##### Input data #####
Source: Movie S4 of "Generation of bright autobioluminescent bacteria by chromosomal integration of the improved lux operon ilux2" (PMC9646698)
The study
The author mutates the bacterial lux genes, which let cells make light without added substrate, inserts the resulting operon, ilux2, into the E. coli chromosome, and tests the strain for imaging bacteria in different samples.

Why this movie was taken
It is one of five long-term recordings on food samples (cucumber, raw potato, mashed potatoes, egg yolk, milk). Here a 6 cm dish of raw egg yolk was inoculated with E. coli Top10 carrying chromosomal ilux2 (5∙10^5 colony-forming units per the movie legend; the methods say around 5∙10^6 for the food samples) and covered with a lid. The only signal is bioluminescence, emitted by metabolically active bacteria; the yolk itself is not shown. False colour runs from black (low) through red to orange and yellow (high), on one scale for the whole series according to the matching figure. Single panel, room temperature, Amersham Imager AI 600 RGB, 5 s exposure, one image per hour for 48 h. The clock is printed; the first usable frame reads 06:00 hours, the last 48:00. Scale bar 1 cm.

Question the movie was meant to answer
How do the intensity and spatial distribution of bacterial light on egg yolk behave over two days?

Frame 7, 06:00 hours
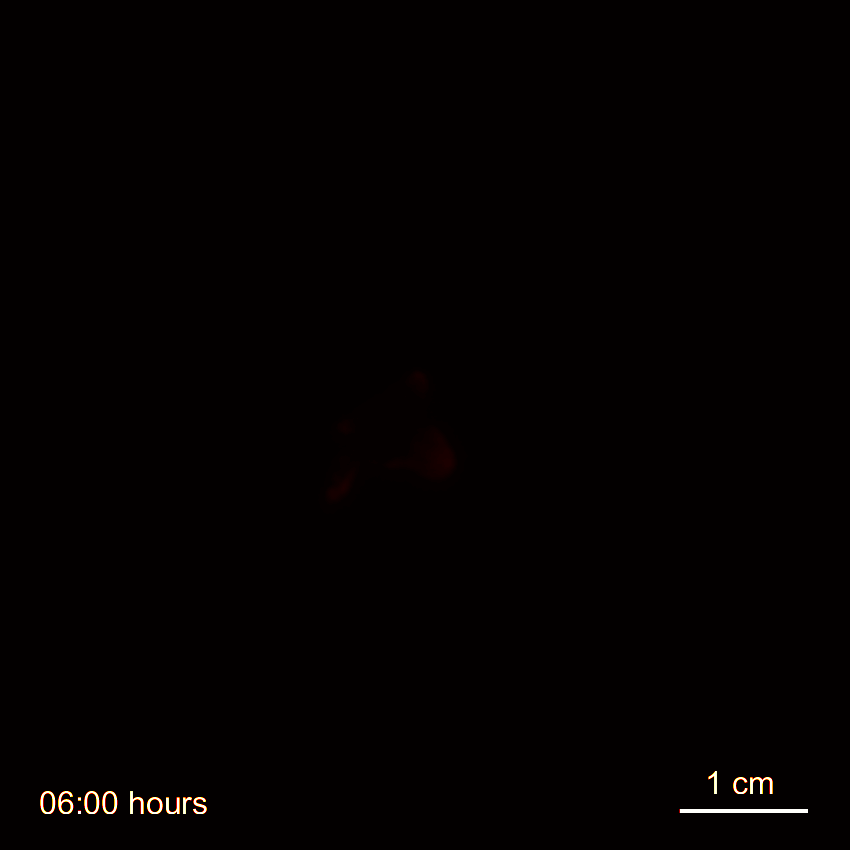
The system is a population of E. coli living in raw egg yolk, a viscous food rich in lipid and protein that lacks most of the antimicrobial defences of egg white. Each cell carries ilux2 in its chromosome, so the reporter is inherited at division. From other work on lux systems, LuxAB luciferase oxidises FMNH2 and a long-chain aldehyde with oxygen, emitting light, while LuxCDE remakes the aldehyde from fatty acid using ATP and NADPH. Light therefore reports cell number multiplied by metabolic activity and oxygen supply, not cell number alone. The experiment asks how far and how strongly this active population develops over two days at room temperature.

At 6 h, the bacteria are active but emit very little: their light is barely visible without brightening. Brightened earlier images show the same patches from about 2 h, gaining light every hour, so the population is already past its start-up. They occupy a few separate patches within an area about 1 cm across: a broad patch, which is strongest and sends a thin strand inward, a narrow strip that I will call the tail, and two small tips. The rest of the field shows no detectable emission. The irregular patches probably reflect where the inoculum settled or was drawn out in the yolk. The faint glow between them could come from sparse cells or from light scattered by the yolk. Dark areas may still hold cells below detection.

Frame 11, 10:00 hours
#####
Pictures aside, write out all of the records exactly.

Source: Movie S4 of "Generation of bright autobioluminescent bacteria by chromosomal integration of the improved lux operon ilux2" (PMC9646698)
The study
The author mutates the bacterial lux genes, which let cells make light without added substrate, inserts the resulting operon, ilux2, into the E. coli chromosome, and tests the strain for imaging bacteria in different samples.

Why this movie was taken
It is one of five long-term recordings on food samples (cucumber, raw potato, mashed potatoes, egg yolk, milk). Here a 6 cm dish of raw egg yolk was inoculated with E. coli Top10 carrying chromosomal ilux2 (5∙10^5 colony-forming units per the movie legend; the methods say around 5∙10^6 for the food samples) and covered with a lid. The only signal is bioluminescence, emitted by metabolically active bacteria; the yolk itself is not shown. False colour runs from black (low) through red to orange and yellow (high), on one scale for the whole series according to the matching figure. Single panel, room temperature, Amersham Imager AI 600 RGB, 5 s exposure, one image per hour for 48 h. The clock is printed; the first usable frame reads 06:00 hours, the last 48:00. Scale bar 1 cm.

Question the movie was meant to answer
How do the intensity and spatial distribution of bacterial light on egg yolk behave over two days?

Frame 7, 06:00 hours
The system is a population of E. coli living in raw egg yolk, a viscous food rich in lipid and protein that lacks most of the antimicrobial defences of egg white. Each cell carries ilux2 in its chromosome, so the reporter is inherited at division. From other work on lux systems, LuxAB luciferase oxidises FMNH2 and a long-chain aldehyde with oxygen, emitting light, while LuxCDE remakes the aldehyde from fatty acid using ATP and NADPH. Light therefore reports cell number multiplied by metabolic activity and oxygen supply, not cell number alone. The experiment asks how far and how strongly this active population develops over two days at room temperature.

At 6 h, the bacteria are active but emit very little: their light is barely visible without brightening. Brightened earlier images show the same patches from about 2 h, gaining light every hour, so the population is already past its start-up. They occupy a few separate patches within an area about 1 cm across: a broad patch, which is strongest and sends a thin strand inward, a narrow strip that I will call the tail, and two small tips. The rest of the field shows no detectable emission. The irregular patches probably reflect where the inoculum settled or was drawn out in the yolk. The faint glow between them could come from sparse cells or from light scattered by the yolk. Dark areas may still hold cells below detection.

Frame 11, 10:00 hours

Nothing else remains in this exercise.